说罢,沐珩突然不管不顾的撕扯起两人的衣服来,门外的阿为帮忙锁上门之后,将邱叶宁强硬地抓了离开了这里,并且吩咐了几个人守在着附近,不许任何人打扰。
队长,我也只能帮你到这儿了。
陆熙媛的身上还穿了参加葬礼时的衣服,包臀的裙子很快就被扯了下来,保暖用的丝.袜也在沐珩手下变得破破烂烂,身上的衬衫早就崩坏了好几颗纽扣。
她恐惧地看着身上宛如野兽的男人,惊恐地说道:“沐珩你疯了?你想干什么?这里可是医院!”
“干什么?”沐珩顿住片刻,在陆熙媛松了一口气之后立马将她身上最后一块遮羞布也给扯了下来,接着反问道,“你说我想干什么?”
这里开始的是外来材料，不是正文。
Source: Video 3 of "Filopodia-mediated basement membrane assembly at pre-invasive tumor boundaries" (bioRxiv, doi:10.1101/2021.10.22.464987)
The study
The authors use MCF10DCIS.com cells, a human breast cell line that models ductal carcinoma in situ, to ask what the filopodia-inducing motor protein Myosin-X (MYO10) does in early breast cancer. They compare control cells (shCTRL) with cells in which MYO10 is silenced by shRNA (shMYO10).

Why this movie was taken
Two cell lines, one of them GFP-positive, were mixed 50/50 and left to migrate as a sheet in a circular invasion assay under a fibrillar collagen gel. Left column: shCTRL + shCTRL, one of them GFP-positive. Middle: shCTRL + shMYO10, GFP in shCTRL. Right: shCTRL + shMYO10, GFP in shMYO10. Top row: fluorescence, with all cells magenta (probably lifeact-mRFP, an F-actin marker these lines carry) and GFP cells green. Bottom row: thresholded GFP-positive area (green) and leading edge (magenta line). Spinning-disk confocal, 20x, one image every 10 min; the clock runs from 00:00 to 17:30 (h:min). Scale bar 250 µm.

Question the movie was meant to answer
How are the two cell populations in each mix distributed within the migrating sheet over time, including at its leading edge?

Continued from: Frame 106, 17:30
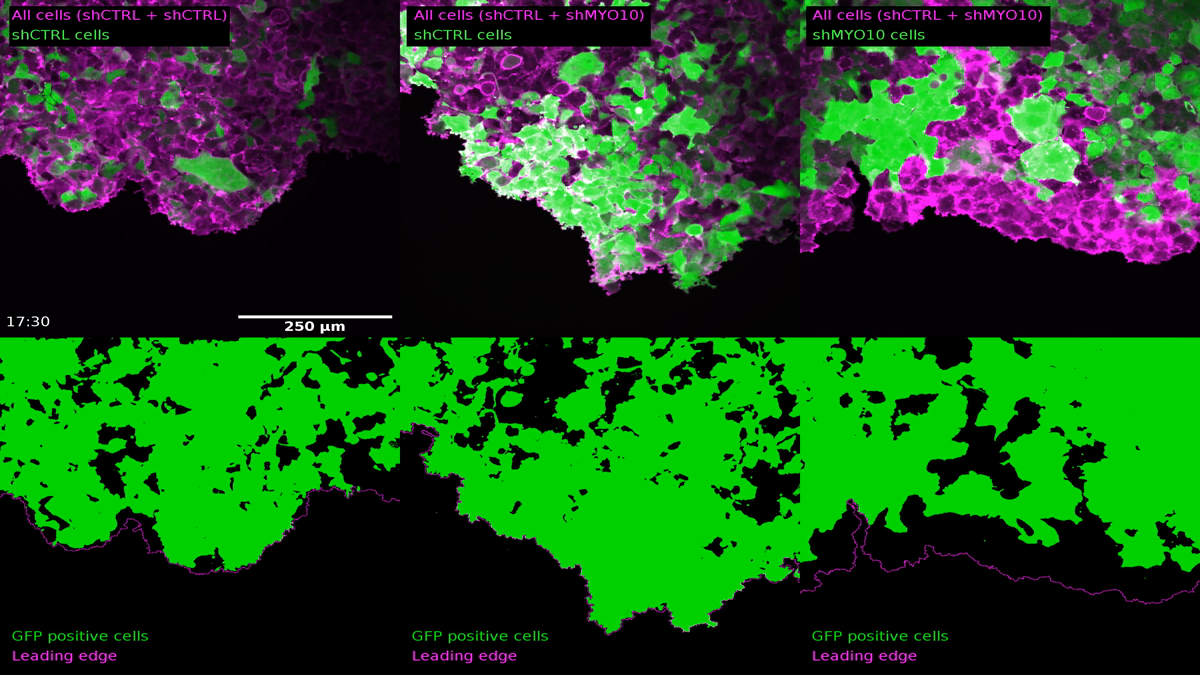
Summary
These DCIS-like breast carcinoma cells migrate under collagen as cohesive sheets. Edge cells probably grip matrix through actin-rich protrusions, while junctions couple them to followers. From 00:00, GFP-positive shCTRL cells held most of one mixed front. In the reciprocal mix, a GFP-negative, presumably shCTRL, rim a few rows deep lay ahead of most shMYO10 cells.

Over 17:30 the furthest tips advanced roughly 210 µm in the mix with GFP-positive shCTRL cells, 120 µm in the reciprocal mix and 100 µm in the control-only sheet. Both mixes contain both genotypes and only one local front was filmed for each, so these speeds do not measure a MYO10 effect.

The rim persisted while parts of it advanced or slipped back. shMYO10 cells still moved and gained a little edge around 09:20, in the notch and on the far flank, then lost much of it by 16:20 as the notch narrowed almost shut. GFP control cells in the control-only sheet led at first but lost the tip to GFP-negative neighbours by about 09:00. A GFP-dim cell held the advancing corner of the GFP-shCTRL front from about 07:30, and two coupled prongs led it by 16:20. A giant shMYO10 cell rounded up and divided, apparently into three, at about 06:40.

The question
Partly answered. Both populations occupy the sheet interior, but control cells are favoured at the leading edge under both labels. Clearly GFP-positive shMYO10 cells fill only about 5-10% of the outermost 20 µm throughout, against roughly a quarter of the tissue 60-120 µm behind at the start and half at the end. In the GFP-shCTRL mix the bright GFP share of the outermost 20 µm rises from about a third to over half while staying near half further back, though brightening GFP may contribute. The label swap argues against GFP itself causing the bias. In the control-only sheet, however, the GFP share at the edge falls from a fifth to under a tenth, so a shift of that size needs no MYO10 difference. Because the bias exists at 00:00, the movie shows persistence better than how sorting arose. Variable GFP brightness and thresholding blur identity, and one field per mix cannot establish frequency.

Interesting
1. The GFP-negative rim cells become somewhat more tightly packed, with roughly a fifth less area per cell from about 09:20 than in the first hours. Collagen resistance, pushing followers or division could crowd them. I am moderately sure of the packing, less of its cause, since overlapping layers could mimic it. Nuclear labelling with z-stacks, collagen softening and blocked division would separate these.

2. The shMYO10 cells near the notch loosen into strands at 11:40, regroup by 14:00 and remain a block at 17:30. They could cohere preferentially, or be squeezed together by advancing neighbours. Confidence is low. Tracking, replicate fields, and junction-tension and cadherin measurements could test this.

3. The giant shMYO10 cell splits into about three lobes at 06:40, they respread as three bordered cells by 08:10, and only two outlines are clear at the end, so two products may have fused again. I am confident of the division, less of the count. In HeLa and MDA-MB-231 cells MYO10 knockdown raises multipolar spindles (PMC12121739), but a polyploid cell could divide this way without it, and the control-only sheet also holds an unusually large GFP shape. Counting multipolar divisions in both lines with DNA and centrosome labels would test a MYO10 role.

到底是顾忌着陆熙媛的伤口,尽管他整个过程都很粗暴,但沐珩始终好好地护着她的脑袋。
在他一轮又一轮的攻陷下,陆熙媛溃不成军。
她本应该排斥这个男人的碰触的,但她却可耻地沉沦进了他粗糙编制的陷阱当中。
天光乍破,陆熙媛率先醒了过来,她将还压在她身上的男人推到一边,悄悄地捡起地上的衣服,躲过人群,上了一辆计程车。
“师傅,去珑湾花园。”说罢,她便开始闭目养神。
沐珩实在是太莽撞了,像个初出茅庐的小伙子一样,横冲直撞,让她事后很不舒服。
她估算着时间醒过来,却发现车还在前行着,而且周围,是一片不认识荒凉之地,
陆熙媛心中一惊,强装镇定:“师傅,你走错路了。”
“没错,就是这条路。”
“师傅,真的开错了。”
陆熙媛紧张地握着门把手,忌惮地看着计程车司机。
是她大意了,天才刚刚破晓的时候,大街上连上街买菜的老奶奶都没有一个,更别说是计程车,而她刚刚出门就正好遇见了这么一辆“勤劳”的计程车,肯定有问题。
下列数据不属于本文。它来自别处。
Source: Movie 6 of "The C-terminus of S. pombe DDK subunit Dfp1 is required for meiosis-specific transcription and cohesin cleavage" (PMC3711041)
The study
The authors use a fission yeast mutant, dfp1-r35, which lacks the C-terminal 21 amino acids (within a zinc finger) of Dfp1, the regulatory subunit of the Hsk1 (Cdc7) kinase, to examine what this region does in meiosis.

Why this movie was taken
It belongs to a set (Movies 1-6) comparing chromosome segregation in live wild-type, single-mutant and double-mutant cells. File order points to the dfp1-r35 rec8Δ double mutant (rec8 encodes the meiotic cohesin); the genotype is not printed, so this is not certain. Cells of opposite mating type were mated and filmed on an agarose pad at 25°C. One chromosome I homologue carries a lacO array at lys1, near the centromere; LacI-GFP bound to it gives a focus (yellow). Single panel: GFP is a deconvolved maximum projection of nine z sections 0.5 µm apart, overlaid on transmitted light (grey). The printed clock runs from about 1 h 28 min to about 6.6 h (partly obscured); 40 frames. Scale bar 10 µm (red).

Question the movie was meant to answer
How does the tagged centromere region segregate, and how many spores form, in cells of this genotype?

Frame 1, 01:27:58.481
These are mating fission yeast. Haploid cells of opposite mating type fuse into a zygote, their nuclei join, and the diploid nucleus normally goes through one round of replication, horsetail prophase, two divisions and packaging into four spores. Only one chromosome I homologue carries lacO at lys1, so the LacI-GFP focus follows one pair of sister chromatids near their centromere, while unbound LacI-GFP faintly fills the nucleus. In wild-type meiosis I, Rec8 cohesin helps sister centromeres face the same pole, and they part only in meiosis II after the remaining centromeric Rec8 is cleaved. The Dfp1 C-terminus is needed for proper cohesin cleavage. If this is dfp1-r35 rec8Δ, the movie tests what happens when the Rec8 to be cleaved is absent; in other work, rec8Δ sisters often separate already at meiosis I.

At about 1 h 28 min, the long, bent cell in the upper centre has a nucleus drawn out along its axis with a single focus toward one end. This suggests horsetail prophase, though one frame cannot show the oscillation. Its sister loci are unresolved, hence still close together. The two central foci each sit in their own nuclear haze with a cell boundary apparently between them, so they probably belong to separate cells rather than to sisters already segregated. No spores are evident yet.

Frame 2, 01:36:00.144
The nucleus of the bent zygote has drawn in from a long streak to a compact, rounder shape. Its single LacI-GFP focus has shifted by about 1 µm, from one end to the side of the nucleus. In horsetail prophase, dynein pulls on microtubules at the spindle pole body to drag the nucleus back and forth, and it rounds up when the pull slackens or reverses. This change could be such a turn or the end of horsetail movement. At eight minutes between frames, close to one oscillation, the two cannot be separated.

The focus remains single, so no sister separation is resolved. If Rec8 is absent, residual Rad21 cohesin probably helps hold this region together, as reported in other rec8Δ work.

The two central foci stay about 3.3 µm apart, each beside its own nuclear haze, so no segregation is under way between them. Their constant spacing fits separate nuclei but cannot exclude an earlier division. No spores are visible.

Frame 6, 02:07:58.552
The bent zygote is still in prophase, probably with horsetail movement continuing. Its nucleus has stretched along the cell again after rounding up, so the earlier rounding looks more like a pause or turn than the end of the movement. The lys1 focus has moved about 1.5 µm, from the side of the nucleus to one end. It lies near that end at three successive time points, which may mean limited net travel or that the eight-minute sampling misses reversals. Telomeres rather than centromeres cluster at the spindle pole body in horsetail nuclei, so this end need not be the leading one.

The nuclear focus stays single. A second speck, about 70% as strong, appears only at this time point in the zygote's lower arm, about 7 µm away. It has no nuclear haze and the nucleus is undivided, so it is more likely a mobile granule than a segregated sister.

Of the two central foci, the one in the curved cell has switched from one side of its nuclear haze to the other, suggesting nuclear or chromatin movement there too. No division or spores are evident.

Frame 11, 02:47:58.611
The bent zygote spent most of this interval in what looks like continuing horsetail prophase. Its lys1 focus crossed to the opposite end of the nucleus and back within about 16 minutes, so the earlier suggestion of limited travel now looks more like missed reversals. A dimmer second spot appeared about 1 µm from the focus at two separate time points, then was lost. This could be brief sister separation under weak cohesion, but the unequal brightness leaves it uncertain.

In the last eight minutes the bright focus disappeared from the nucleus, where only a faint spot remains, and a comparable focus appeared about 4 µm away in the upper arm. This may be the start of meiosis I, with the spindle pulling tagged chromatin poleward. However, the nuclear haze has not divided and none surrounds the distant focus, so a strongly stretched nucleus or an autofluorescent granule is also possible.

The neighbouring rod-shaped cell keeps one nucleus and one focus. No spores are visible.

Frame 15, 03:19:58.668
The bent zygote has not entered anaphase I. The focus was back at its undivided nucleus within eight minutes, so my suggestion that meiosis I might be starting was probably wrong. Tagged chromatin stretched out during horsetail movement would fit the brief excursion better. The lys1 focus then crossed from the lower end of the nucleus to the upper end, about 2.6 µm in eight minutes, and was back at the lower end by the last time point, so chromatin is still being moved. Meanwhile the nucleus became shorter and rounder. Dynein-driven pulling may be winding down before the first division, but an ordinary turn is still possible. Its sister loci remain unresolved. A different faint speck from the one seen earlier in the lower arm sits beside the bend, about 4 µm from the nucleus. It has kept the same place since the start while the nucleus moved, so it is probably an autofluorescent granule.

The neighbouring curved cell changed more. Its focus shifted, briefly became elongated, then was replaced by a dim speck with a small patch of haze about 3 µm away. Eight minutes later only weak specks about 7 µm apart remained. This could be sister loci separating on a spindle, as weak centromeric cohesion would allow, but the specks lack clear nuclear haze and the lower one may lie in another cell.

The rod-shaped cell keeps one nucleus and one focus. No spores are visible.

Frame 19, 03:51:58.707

司机痴痴地笑了两声,凉凉地说道:“我干这行这么多年了,从来没有走错过路,您再仔细看看,这不就是送你上路的方向吗?”
闻言,陆熙媛心中大骇,这个人,想让她死!
93.
陆熙媛疯狂地摇着车把,但车门已经被锁死了,她出来的时候,身上什么东西都没有带,而且听这个歹徒的口吻,干这种事情怕不是第一起了,想要从他手中逃脱,根本不可能!
察觉到身后人的紧张,司机又痴痴地笑了两声,安慰道:“您别紧张,目的地马上就到了。”
等真的到了目的地之后,陆熙媛反而诧异了,看着眼前立在海边的废旧铁皮房屋,和看着她下车之后并没有跟着一块儿下来的司机有些疑惑。
只见他朝着那铁皮屋子指了指,示意她过去,而他自己,则是将车横在唯一的路上,堵着她的退路,手中,还拿着不知道从什么地方掏出来的手枪。
无法,陆熙媛只好朝着铁皮屋子走去。
屋子很破,上面锈迹斑斑,早已看不出原来的颜色,一些破损的部件看起来摇摇欲坠,她推开门的时候,发出了极其刺耳的吱嘎声,潮湿的腐霉味扑面而来,地上散落的垃圾将她绊了一跤。
“兰欣儿?”
看到坐在唯一的窗户边上的人,陆熙媛心里生出了无限的酸楚。
果然,沐家还是保住了兰欣儿,而她的努力,她和她母亲的性命,在现在看来,活像是个笑话。
不等她伤春悲秋,兰欣儿抬手一挥,站在她左右两边的两个黑衣大汉就上前制住了陆熙媛,将她押到兰欣儿跟前。
兰欣儿伸出一只手,用她的指甲在她划来划去,眼神中是兜不住的得意。